А вдруг смысл всего и есть он сам, как явление природы, сосредоточенное ею в человеке? Зачем, в самом деле, искать смысл за его собственными пределами? Где-то на стороне? Это, пожалуй, смешно. И нелепо.
Ведь все остальное, существующее в мире, лишено мысли в ее столь же сильном развитии, таким развитием обладает только человек, значит, только человеку, и никому больше, и дано нести этот крест смысла. Ему и вменяется в обязанность вписать мысль в природу, соединить их. А если так, то и не должно быть, чтобы природа ограничила мысль человека о самом себе. Если, конечно, она не пошутила над ним. Если в своей собственной истории она не отвела ему роль (мыслящего?) мотылька. Ведь только дай мотыльку долгую жизнь, он тут же и заполнит, и застит собою весь белый свет!
Итак, я требую! Той мысли, которой у меня нет и не было никогда, до которой я так и не дожил, зато дожил до тех часов и минут, когда отсутствие этой мысли приобретает свой конечный результат. То, чего нет, тоже, оказывается, имеет свой результат! Вот я и требую до сих пор, до последнего вздоха то, чего не имел никогда.
И вспоминаю, что многие мои поступки были не чем иным, как неистовым, но бессознательным протестом против моей проклятой ограниченности: «Все меняется, кроме образа мыслей людей!»
Вспоминаю, что до наступления старости я надеялся сам совершить это открытие в самом себе, сам, своими силами.
Не удалось... Единственное, что удалось — многие-многие годы протянуть в этой надежде...
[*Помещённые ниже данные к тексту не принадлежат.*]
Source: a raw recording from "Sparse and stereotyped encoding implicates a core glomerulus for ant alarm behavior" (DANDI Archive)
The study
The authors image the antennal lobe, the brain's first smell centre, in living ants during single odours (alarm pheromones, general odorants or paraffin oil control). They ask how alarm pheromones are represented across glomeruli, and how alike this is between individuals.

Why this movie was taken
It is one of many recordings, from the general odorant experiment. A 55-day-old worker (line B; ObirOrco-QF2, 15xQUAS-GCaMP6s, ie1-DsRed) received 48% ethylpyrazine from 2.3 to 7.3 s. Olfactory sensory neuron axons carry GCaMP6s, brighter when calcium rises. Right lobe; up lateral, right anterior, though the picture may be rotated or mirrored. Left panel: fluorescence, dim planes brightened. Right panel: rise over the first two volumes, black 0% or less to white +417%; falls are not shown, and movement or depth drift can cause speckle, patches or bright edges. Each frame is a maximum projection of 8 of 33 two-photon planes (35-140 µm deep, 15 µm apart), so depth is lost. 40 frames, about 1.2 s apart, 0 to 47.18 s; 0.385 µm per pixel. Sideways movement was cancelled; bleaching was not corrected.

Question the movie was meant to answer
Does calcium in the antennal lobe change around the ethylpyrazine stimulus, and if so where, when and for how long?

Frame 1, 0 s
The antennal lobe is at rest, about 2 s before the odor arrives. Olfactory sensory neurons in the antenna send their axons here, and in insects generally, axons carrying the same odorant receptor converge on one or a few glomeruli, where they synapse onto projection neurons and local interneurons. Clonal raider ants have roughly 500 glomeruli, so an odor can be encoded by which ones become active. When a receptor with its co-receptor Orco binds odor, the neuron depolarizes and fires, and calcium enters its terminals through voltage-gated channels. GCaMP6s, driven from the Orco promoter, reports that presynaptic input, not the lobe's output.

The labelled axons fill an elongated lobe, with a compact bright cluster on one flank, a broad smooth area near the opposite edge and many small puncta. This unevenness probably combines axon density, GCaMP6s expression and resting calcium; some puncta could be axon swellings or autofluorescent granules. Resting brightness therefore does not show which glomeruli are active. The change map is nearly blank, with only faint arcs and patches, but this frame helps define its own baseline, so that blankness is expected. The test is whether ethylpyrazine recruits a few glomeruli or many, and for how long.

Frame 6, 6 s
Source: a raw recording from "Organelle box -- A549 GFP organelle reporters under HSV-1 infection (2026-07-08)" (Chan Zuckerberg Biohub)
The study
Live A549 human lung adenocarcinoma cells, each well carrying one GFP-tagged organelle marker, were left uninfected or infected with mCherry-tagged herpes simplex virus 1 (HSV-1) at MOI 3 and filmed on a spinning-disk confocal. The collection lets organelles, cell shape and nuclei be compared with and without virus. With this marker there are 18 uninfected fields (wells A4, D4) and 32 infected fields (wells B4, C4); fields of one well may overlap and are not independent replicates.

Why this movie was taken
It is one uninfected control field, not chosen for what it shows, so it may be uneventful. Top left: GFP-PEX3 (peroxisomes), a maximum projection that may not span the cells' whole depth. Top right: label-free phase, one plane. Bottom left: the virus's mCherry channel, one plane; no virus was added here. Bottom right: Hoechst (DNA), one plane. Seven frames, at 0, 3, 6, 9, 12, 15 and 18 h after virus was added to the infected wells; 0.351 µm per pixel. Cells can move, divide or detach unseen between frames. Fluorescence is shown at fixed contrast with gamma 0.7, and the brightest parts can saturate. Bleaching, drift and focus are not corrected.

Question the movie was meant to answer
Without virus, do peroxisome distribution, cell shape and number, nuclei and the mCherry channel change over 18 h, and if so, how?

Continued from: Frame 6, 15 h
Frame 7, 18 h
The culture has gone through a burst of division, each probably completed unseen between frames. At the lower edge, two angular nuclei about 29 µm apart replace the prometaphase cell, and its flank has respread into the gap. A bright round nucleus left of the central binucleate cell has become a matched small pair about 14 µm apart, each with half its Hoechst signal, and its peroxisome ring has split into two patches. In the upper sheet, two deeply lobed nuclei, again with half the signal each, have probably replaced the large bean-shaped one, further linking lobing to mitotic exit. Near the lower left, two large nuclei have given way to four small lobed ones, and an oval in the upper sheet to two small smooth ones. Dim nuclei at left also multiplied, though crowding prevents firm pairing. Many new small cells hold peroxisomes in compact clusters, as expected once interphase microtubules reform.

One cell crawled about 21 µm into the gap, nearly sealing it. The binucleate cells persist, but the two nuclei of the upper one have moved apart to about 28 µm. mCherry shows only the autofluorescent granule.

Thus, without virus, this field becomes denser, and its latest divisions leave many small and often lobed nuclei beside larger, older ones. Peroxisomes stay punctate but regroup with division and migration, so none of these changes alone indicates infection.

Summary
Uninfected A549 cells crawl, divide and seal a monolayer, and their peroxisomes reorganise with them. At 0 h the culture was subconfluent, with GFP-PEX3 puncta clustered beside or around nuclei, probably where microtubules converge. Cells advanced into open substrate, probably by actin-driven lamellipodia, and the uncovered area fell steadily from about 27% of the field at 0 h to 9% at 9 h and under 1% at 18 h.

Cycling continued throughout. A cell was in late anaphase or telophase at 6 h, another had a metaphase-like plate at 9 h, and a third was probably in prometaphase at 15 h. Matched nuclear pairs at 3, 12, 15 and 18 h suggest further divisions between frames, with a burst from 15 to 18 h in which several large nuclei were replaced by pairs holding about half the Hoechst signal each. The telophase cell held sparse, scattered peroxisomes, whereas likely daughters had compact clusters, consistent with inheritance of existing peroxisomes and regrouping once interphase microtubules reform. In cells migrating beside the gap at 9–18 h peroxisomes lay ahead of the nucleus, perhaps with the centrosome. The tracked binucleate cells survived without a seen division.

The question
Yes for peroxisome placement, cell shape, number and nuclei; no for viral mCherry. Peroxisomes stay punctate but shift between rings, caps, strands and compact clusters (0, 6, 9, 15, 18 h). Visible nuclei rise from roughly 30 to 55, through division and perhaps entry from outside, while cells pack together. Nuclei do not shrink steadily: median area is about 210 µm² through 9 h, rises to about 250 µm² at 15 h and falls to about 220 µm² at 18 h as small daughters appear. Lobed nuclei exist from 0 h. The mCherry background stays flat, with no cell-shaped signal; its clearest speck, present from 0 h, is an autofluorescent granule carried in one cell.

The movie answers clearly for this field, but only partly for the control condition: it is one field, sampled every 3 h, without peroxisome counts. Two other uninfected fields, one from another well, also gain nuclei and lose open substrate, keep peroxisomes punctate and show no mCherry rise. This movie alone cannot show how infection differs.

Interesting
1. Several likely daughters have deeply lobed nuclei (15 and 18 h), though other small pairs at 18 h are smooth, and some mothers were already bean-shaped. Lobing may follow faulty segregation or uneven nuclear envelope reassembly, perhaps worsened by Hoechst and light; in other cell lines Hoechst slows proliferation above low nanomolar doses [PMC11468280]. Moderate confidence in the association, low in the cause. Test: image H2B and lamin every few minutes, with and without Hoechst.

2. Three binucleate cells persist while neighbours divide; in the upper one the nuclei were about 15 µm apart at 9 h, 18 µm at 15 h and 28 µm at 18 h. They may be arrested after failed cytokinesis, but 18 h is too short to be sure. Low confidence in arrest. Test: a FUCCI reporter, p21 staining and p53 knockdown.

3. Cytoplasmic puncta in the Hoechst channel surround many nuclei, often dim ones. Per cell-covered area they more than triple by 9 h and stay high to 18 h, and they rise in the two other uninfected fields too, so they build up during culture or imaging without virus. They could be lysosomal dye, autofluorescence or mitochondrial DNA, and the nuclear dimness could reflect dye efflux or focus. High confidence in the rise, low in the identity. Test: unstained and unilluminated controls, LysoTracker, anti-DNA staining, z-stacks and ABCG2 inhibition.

Удалось тешить себя своей личной невинностью. Дескать, не я, а человечество само для себя завело множество болезней, само изобрело такую жизнь, которая умерщвляет человека уже лет в семьдесят, в детском возрасте, а эта повальная детская смертность и не дала возможности развиться мысли взрослой. Дескать, мы попросту не успеваем до нее дожить — до разумно практической мысли, до теоретически обоснованной жизни, Я вот если и успел проникнуться ею, так только как догадкой, неясной и далекой.